L’Espace a été créé à l’occasion des Etats généraux de la bioéthique en 2018 pour préparer la contribution de la Mutualité Française sur l’intelligence artificielle, les données de santé, la fin de vie et la santé environnementale.
Depuis 2019, les unions régionales de la Mutualité Française sont à l’initiative d’espaces régionaux éthiques en santé et organisent des événements et des formations de militants en la matière.
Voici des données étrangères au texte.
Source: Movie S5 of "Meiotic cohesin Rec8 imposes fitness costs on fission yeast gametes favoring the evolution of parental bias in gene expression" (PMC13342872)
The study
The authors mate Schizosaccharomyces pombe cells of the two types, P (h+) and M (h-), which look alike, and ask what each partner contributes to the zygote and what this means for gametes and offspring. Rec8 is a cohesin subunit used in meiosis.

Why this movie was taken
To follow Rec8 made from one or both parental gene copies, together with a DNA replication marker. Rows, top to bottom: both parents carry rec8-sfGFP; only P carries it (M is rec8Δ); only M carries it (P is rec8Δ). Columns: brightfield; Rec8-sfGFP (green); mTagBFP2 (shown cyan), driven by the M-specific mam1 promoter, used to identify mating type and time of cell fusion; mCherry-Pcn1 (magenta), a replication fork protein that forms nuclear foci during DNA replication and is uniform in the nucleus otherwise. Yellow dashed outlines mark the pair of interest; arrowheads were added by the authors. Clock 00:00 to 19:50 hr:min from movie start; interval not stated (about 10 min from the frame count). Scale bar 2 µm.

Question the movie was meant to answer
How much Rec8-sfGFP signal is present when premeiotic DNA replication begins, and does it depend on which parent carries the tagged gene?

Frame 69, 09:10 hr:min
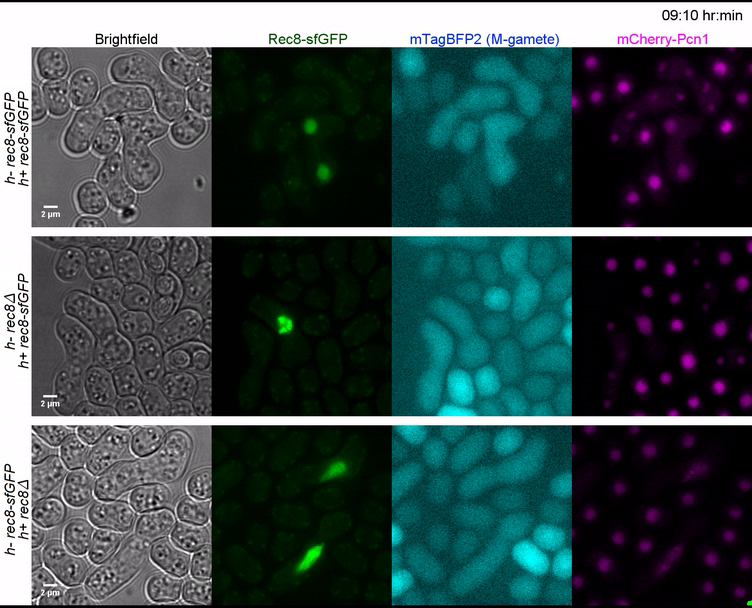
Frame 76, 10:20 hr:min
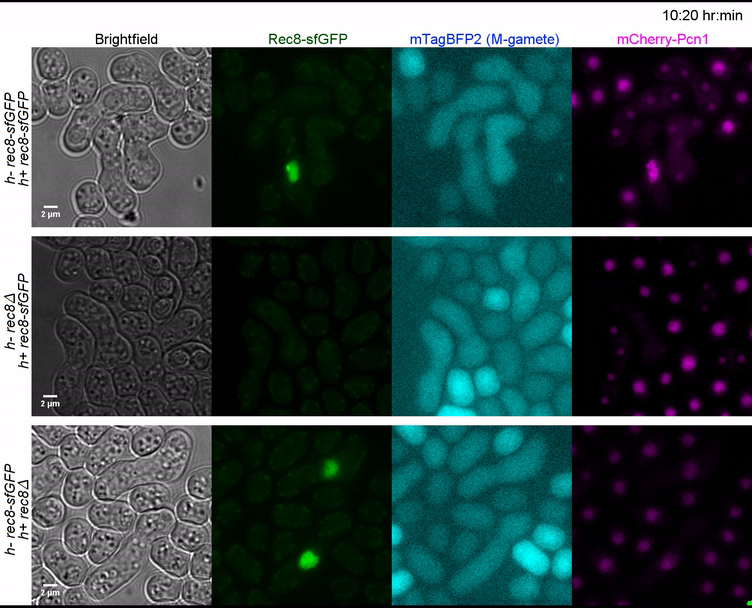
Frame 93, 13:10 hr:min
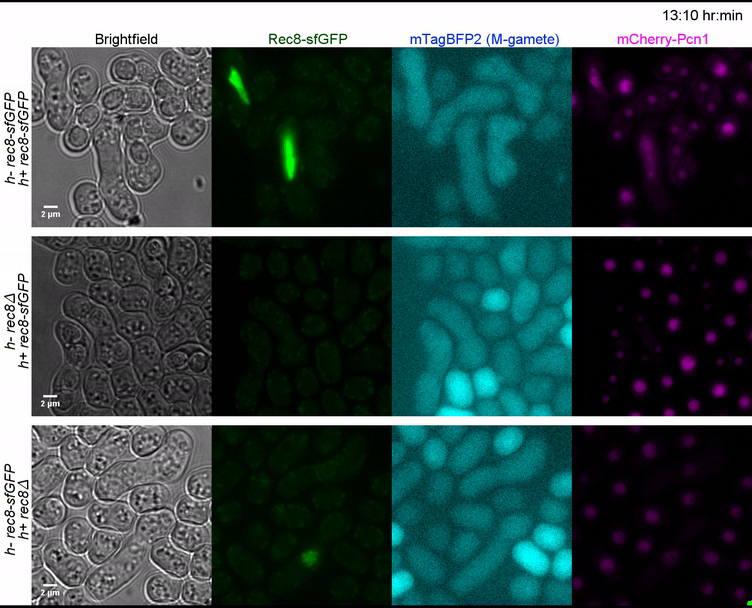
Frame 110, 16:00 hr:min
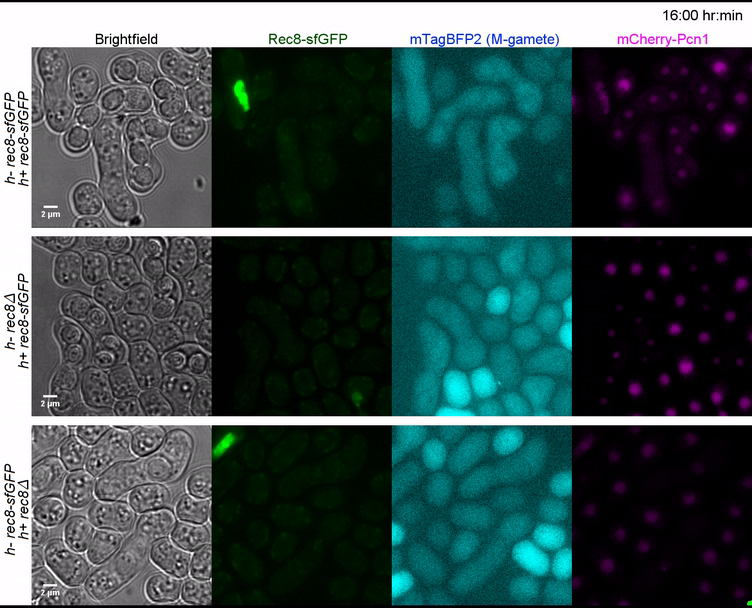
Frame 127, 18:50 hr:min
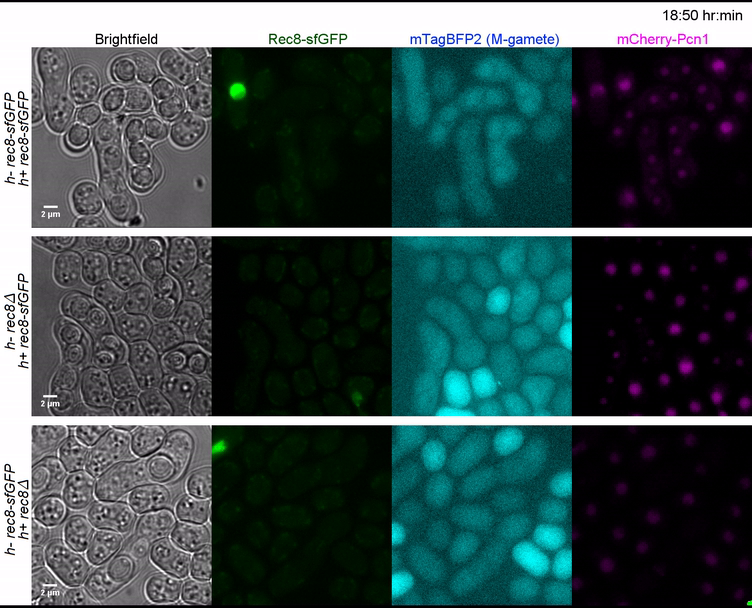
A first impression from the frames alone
M-only zygotes make one large spore around one visible nucleus, with no visible division. Seen: in both older M-only zygotes mCherry-Pcn1 leaves the nucleus as the last Rec8 goes (12:30-12:50 and 13:30), returns to one nucleus, and a single large spore-like body forms around it. Top- and middle-row zygotes make four. Inference: the exit and spore programmes ran on without normal segregation, possibly giving a spore with most of the DNA, which might be diploid or aneuploid. Both zygotes behave alike, so it is probably not a single accident. Pcn1 is not a DNA marker and the view appears to be one plane.

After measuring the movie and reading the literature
M-only tagged zygotes stall; some make one spore
In five of five filmed zygotes whose only Rec8 was a fluorescently tagged copy from the M parent, the nucleus stayed single and compact for about three to five hours, and three of the five ended with one visible spore, whereas four of four zygotes of the untagged M-only cross did divide.

No spindle, DNA or ploidy marker was filmed in this cross, and the untagged comparison came out against a general rule: with unlabelled Rec8 from M only, four of four zygotes in Movies S3 and S8 divided. The finding therefore applies to the tagged M-only zygotes, of which five could be followed.

Normally the moving zygote nucleus rounds up, divides twice and becomes four spores. Both-parent and P-only zygotes in Movie S5 do this: two nuclei, then Pcn1 spreads through the cell, then four nuclei. In the bottom row both nuclei round up at about 9:40-10:20 and remain single, compact and Rec8-positive for nearly three hours. Rec8 and Pcn1 then leave, abruptly in the marked zygote and more slowly in its neighbour. Pcn1 returns near the same spot and one large spore forms there. Neighbouring nuclei stay visible, so the loss is not bleaching or focus.

Movie S6 repeats the stall in three of three zygotes. Their endings differ: one spore; two spores with a bright and a faint body; and about three clustered bodies. Across both movies the stall is five of five and the single spore three of five. In the other two something separated.

Delaying replication by removing one mei3 copy restored division in two of two tagged zygotes, and early M expression of tagged Rec8 gave four spores in the marked zygote of S4. This favours late or scarce Rec8 as a cause, probably made worse by the tag, strain or light.

Two control zygotes weaken the case. One both-parent zygote stalled to the end. Another dispersed its Pcn1 at about Rec8 loss, yet went on to two and then four nuclei. Joint loss is thus not peculiar to M-only, and the dispersal cannot be assigned to anaphase II, where it is usual.

The paper reports aberrant spore number and, in the S6 legend, defective spores rescued by mei3 loss. Figs 2 and S4 do not show the stall; Fig. S5 I know from its legend only. The nearest outside paper links lingering Rec8 to too few spores in other mutants. What is left as new is the long single-nucleus stall and late exit in this tagged cross.

I commit, at about 55%, to failed or greatly delayed meiosis I followed by late exit. Seen: the stall, loss, return and spores. Untested: arrest stage, cause and DNA content. A histone and spindle marker, with tagged and untagged Rec8 side by side, would decide.

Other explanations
1) Tag or strain hypomorph, about 50% as a necessary contributor, compatible with the best reading. For: untagged crosses divide 4 of 4; pmei3 tagged zygote lingers. Against as sole cause: P-only tagged (2 of 2) and mei3-delta tagged (2 of 2) zygotes divide.
2) Hidden or abnormal division: chromatin separated within the envelope, during the dispersal, or out of plane, about 25%. For: Pcn1 is not DNA; fluorescence may be one section or a projection; 2 of 5 zygotes show several bodies afterwards; rec12-delta can pack two nuclear bodies in one spore. Against: no paired nuclei before dispersal in 5 of 5, at 10-40 min sampling.
3) Light or long imaging as main cause, about 20%. For: top-left both-parent zygote stalled; S3 was filmed in red only. Against: another late both-parent zygote and 2 mei3-delta zygotes divided.
4) Chance choice of rare asci. The paper finds 13% aberrant spore number in this genotype (untagged status of those strains not checked). Against: all 5 in two fields alike, though fields were chosen by the authors.

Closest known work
PMC13342872 (source, passages opened): nearest result; same crosses, defective spore number and its mei3 rescue. Left as new: the stalled single nucleus and its late exit in tagged M-only zygotes.
PMC3711041 (opened in passages): nearest outside paper. Impaired Rec8 removal in dfp1-r35 gives many two-spore asci, and rec12-delta keeps nuclear Rec8-GFP about 50 min and can pack two nuclear bodies into one spore. Same: lingering Rec8 with too few spores. Differs: genotype, divisions do occur, shorter delay.
PMC4735346 (opened in passages): nuclear and cytoplasmic proteins mix in anaphase II, correlated with spore formation; nup132 loss causes leakage already in anaphase I. The single dispersal here could be either.
PMC5674143 (opened in passages): bouquet loss gives defective meiosis I spindles; possible route, different cause.
PMC7712896 (abstract only): barrier loss and forespore membrane closure.
From memory, not opened: uncleavable Rec8 blocks meiosis I division.

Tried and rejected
- Bleaching or focus loss: rejected; neighbours steady, signal returns in place.
- 'All M-only zygotes make one spore': rejected; 3 of 5 tagged, and untagged zygotes divide.
- 'Joint Rec8 and Pcn1 loss is unique to M-only': rejected on rechecking; a both-parent zygote shows dispersal at about Rec8 loss, frames 104-106. My first version omitted this, so I lowered the main probability from 65% to 55% and no longer call the dispersal an anaphase II event.
- 'Middle and top rows make four': true of those that finish, not of the top-left both-parent zygote.
- Light as sole cause: weakened, not excluded.
- Blob shapes near background are noisy, so exit times come from montages and fixed-position intensities.

Des avis ont été produits sur la fin de vie, sur la santé publique et sur la santé environnementale, prenant notamment position en faveur de l’ouverture de la procréation médicalement assistée aux couples de femmes et aux femmes seules avec intervention de la Sécurité sociale.

Par ailleurs, la Mutualité Française a proposé d’établir en 2019 six principes pour structurer une régulation de l’IA à même d’établir un rapport de confiance sans pour autant freiner l’innovation : la transparence de l’origine de l’algorithme, le principe de loyauté assurant que les données du patients ne sont pas utilisées à son insu, la garantie humaine, l’effectivité du consentement à la collecte des données de santé, la garantie par l’Etat de la sécurité des infrastructures et la garantie d’un égal accès social et territorial. Les travaux de l’Espace Fédéral d’Ethique se poursuivent pour notamment approfondir les réflexions sur l’éthique et la santé environnementale.